Conclusions: These data raise awareness of SPM as a clinically relevant long-term adverse event in patients receiving CAR T-cell therapy. However, our findings do not indicate that SPM frequency is higher with CAR-T versus previous standard-of-care strategies.

Figure 1.. Forest plot of SPM point estimates across all study cohorts and stratified by disease entity.

Forest plot illustrating SPM point estimates and 95% confidence intervals (95% CI) stratified by disease entity. The results of the random effects model and measures of heterogeneity are shown for each disease entity. Data is presented as point estimate proportion with error bars showing 95% CI. The p-value for the comparison of subgroups was derived from a two-sided test for subgroup differences (random effects model). Heterogeneity measures including I² are depicted (I² between 50% to 75% indicates moderate-to-high study heterogeneity). Abbreviations: IL = indolent lymphoma, LBCL = large B-cell lymphoma, MCL = mantle cell lymphoma, MM = multiple myeloma, SPM = second primary malignancy.

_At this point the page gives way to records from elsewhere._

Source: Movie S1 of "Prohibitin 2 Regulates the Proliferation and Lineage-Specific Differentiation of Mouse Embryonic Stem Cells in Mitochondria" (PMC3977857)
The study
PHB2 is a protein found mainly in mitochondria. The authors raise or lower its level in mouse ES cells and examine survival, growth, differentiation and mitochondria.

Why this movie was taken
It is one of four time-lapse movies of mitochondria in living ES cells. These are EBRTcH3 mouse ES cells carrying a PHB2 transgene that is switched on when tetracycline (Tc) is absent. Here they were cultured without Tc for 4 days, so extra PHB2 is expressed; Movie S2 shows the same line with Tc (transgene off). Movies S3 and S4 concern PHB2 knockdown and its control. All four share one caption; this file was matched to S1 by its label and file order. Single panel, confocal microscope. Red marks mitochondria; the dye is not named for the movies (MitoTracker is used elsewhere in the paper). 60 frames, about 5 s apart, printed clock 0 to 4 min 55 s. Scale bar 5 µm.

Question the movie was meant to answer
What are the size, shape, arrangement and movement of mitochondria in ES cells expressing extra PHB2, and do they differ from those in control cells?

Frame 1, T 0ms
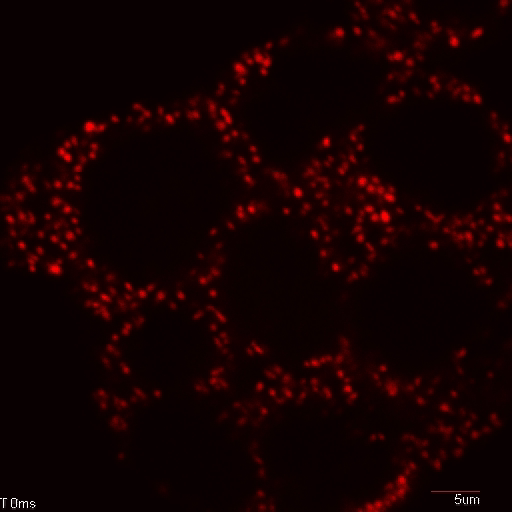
These mouse ES cells form a tight colony, each with a large nucleus (the unstained ovals, up to about 15 µm across) and little cytoplasm, so their mitochondria are squeezed into thin perinuclear rims and thicker pockets where neighbours meet. Cell borders are unlabelled, so the mitochondria in those pockets can't be confidently assigned to one cell.

In other cells, mitofusins and OPA1 fuse mitochondria, DRP1 divides them, and motors carry them along microtubules. PHB2 assembles with PHB1 into ring complexes in the inner membrane, which protect long OPA1 and support cristae; losing PHB2 typically fragments the network. Here the transgene has been on for four days, so the movie probes an established excess of PHB2, not its onset: does it alter mitochondrial shape, placement or motion?

At the start, the mitochondria are mostly separate grains, roughly 0.5–1 µm wide, with some short rods and pairs, and no extended network. One pocket beside the large nucleus at the colony edge is packed with them, while other parts of its rim hold a single row. Small, round perinuclear mitochondria are usual in pluripotent cells, so this pattern alone cannot be credited to PHB2; the Tc control must decide. A thin optical section may also cut longer tubules into dots.

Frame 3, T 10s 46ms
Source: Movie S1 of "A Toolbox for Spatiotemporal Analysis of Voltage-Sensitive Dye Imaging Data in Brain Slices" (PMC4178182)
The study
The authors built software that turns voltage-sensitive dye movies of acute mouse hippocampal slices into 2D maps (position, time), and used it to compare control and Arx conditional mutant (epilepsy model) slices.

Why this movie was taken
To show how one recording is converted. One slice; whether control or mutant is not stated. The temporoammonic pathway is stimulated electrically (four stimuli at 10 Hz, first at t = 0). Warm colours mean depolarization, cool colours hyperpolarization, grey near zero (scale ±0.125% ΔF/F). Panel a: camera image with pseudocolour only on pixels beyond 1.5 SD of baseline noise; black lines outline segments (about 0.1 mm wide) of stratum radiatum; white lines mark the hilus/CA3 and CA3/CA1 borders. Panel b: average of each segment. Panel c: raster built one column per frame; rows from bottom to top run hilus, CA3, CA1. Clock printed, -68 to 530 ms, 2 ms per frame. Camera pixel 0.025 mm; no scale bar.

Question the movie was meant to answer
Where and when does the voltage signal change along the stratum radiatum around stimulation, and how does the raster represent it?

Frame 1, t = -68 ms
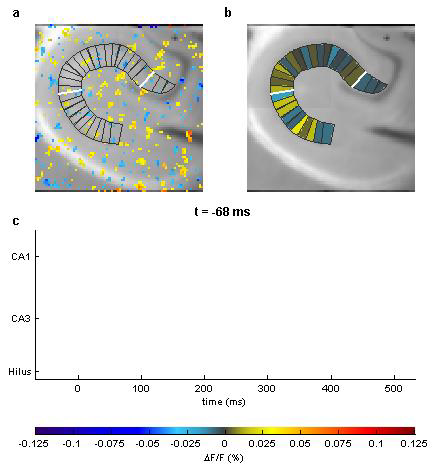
This is an acute mouse hippocampal slice whose membranes carry a voltage-sensitive dye, so each pixel pools potential from many dendrites, axons and possibly glia rather than reporting single spikes. The sampled strip begins at its short end in the hilus, curves through CA3 and ends in CA1. In stratum radiatum, pyramidal cell apical dendrites normally receive CA3 axons: recurrent collaterals within CA3 and Schaffer collaterals in CA1. The temporoammonic path instead brings entorhinal input mainly to the distal dendrites in stratum lacunosum-moleculare. Stimulating it therefore asks how far that input, with any CA3 relay it recruits, depolarizes radiatum, and whether interneuron-driven inhibition follows. Four shocks 100 ms apart will also test how the circuit sums or depresses with repetition.

For now the network is at rest, 68 ms before the first shock. Suprathreshold pixels of both polarities are scattered across the slice without following any layer, and neighbouring segments differ in sign, with averages mostly within about ±0.03%. That is best read as recording noise, since a synaptic response should be coherent across adjacent dendrites, although weak spontaneous activity cannot be excluded. The raster is still empty; each frame's segment averages will become one column, ordered from hilus to CA1.

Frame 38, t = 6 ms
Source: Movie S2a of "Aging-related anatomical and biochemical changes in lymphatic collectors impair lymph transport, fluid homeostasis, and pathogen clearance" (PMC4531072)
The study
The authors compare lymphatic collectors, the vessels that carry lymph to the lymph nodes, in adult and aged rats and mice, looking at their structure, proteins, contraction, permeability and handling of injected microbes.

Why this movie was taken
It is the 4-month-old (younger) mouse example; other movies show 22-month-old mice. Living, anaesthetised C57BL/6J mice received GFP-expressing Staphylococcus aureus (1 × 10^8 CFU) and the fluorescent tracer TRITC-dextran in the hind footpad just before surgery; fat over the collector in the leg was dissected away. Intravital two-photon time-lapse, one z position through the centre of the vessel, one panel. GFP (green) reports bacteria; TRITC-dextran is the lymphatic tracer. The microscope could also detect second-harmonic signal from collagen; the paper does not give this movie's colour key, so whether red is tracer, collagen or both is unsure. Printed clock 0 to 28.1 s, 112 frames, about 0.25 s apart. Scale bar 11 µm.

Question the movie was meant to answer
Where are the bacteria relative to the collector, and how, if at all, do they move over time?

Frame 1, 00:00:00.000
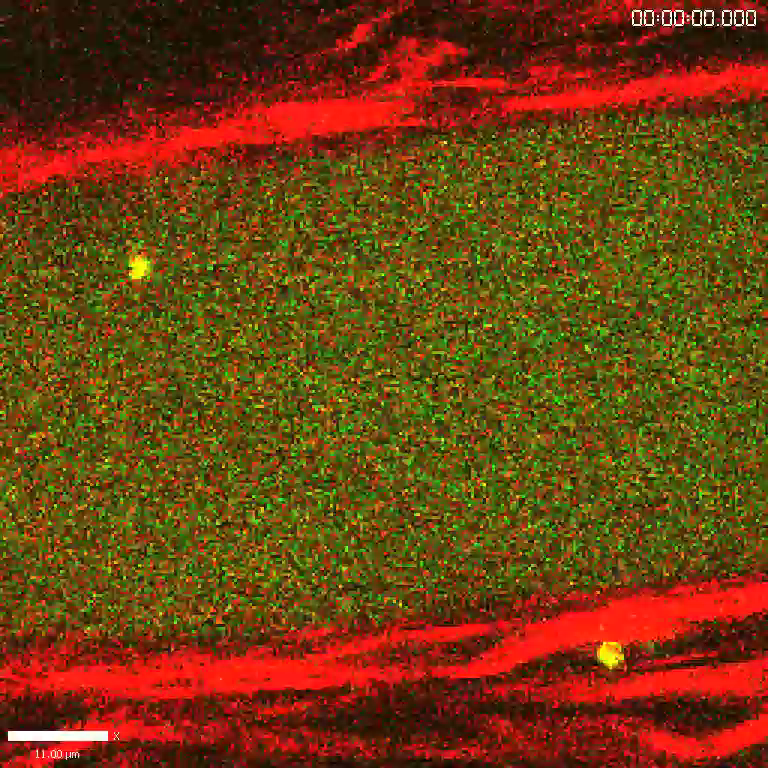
A lymphatic collector carries lymph from the hind foot toward the draining node. Endothelium lines it, contractile muscle cells pump the lymph, one-way valves limit backflow, and a collagen-rich outer coat supports the wall. *Staphylococcus aureus* injected in the footpad can enter the initial lymphatics and be carried here; these cocci have no flagella, so rapid travel within the lumen would have to come from lymph flow. The experiment asks whether the younger animal's collector keeps bacteria inside during transport or lets some cross the wall.

In this optical section the collector is open, with a lumen about 50 µm across. Diffuse, grainy signal fills it, consistent with tracer-bearing lymph, though some of the grain is detector noise. The strong, streaky bands along both sides probably mark collagen in and around the wall, since they are fibrous and brighter than the lumen, but tracer could contribute.

Two compact GFP-positive bodies are visible. One lies in the lumen, roughly 10 µm from the nearer wall; the other sits among the fibres outside the main band of the opposite wall. Each spans 2–3 µm, larger than a single coccus of about 1 µm, so they may be small clusters or blurred single cells. Both also give signal in the second channel, so autofluorescent host material remains possible. The outer body could have escaped the collector or reached the tissue another way; one frame cannot show its route or any flow.

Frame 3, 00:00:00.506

Figure 2.. Subgroup analyses of SPM point estimates

Comparison of aggregated SPM point estimates with 95% CIs for A follow-up time (above median n = 17, below median n = 17), B inclusion of patients with prior HCT (> 35% n = 12, < 35% n = 20), C number of prior lines (> 3 n = 10, < 3 n = 19), D age (< 61 years n = 14, > 61 years n = 11), and E treatment setting (CT n = 21, RW n = 13). To compare follow-up times, prior HCT and therapy line exposure as well as for age, we classified studies using the respective median values. P-values for the comparison of SPM point estimates were derived from the test for subgroup differences (random effects model). Size of included patients per study is illustrated by point size. Abbreviations: CT = clinical trial, HCT = hematopoietic cell therapy, SPM = secondary primary malignancy, RW = real-world.

Figure 3.. Forest plot of SPM point estimates in CAR-T versus standard-of-care arms in a subgroup of randomized clinical trials.

Forest plot illustrating Odds ratios and 95% confidence intervals (95% CI) for the occurrence of SPM in comparison of CAR-T therapy versus standard-of-care (SOC) derived from randomized clinical trials. Pooled Odds ratio was calculated based on a meta-analysis of binary outcomes using a random-effects model. Data is presented as Odds ratio with error bars showing 95% CI. Heterogeneity measures including I² are depicted (I² between 25% to 50% indicates low-to-moderate study heterogeneity). Abbreviations: OR = Odds ratio, SOC = standard-of-care, SPM = second primary malignancy.

Figure 4.. Characterization and distribution of SPM subtypes across disease entities and CAR-T products

A Donut plot displaying major SPM subtypes among the entire study cohort: hematologic (red), solid tumors (blue), non-melanoma skin cancers (dark grey) and not further specified SPM (light grey). B-C Pie charts subdivide hematologic SPMs (red tones, B) and solid tumors (blue tones, C). D-E Comparison of distribution of hematologic and solid SPMs (excluding non-melanoma skin cancers) across disease entities (D) and between individual CAR-T products (E). Studies reporting on multiple entities or CAR-T products without further separation were excluded from the analysis. Chi-square distribution test was used for statistical testing. Abbreviations: MDS = myelodysplastic syndrome, AML = acute myeloid leukemia, MPN = myeloproliferative neoplasms, T/B-NHL = T/B cell non-Hodgkin lymphoma, HPB = hepatopancreaticobiliary, GIST = gastrointestinal stromal tumor, NOS = not otherwise specified, SPM = second primary malignancy, MCL = mantle cell lymphoma, IL = indolent lymphoma, MM = multiple myeloma, LBCL = large B cell lymphoma.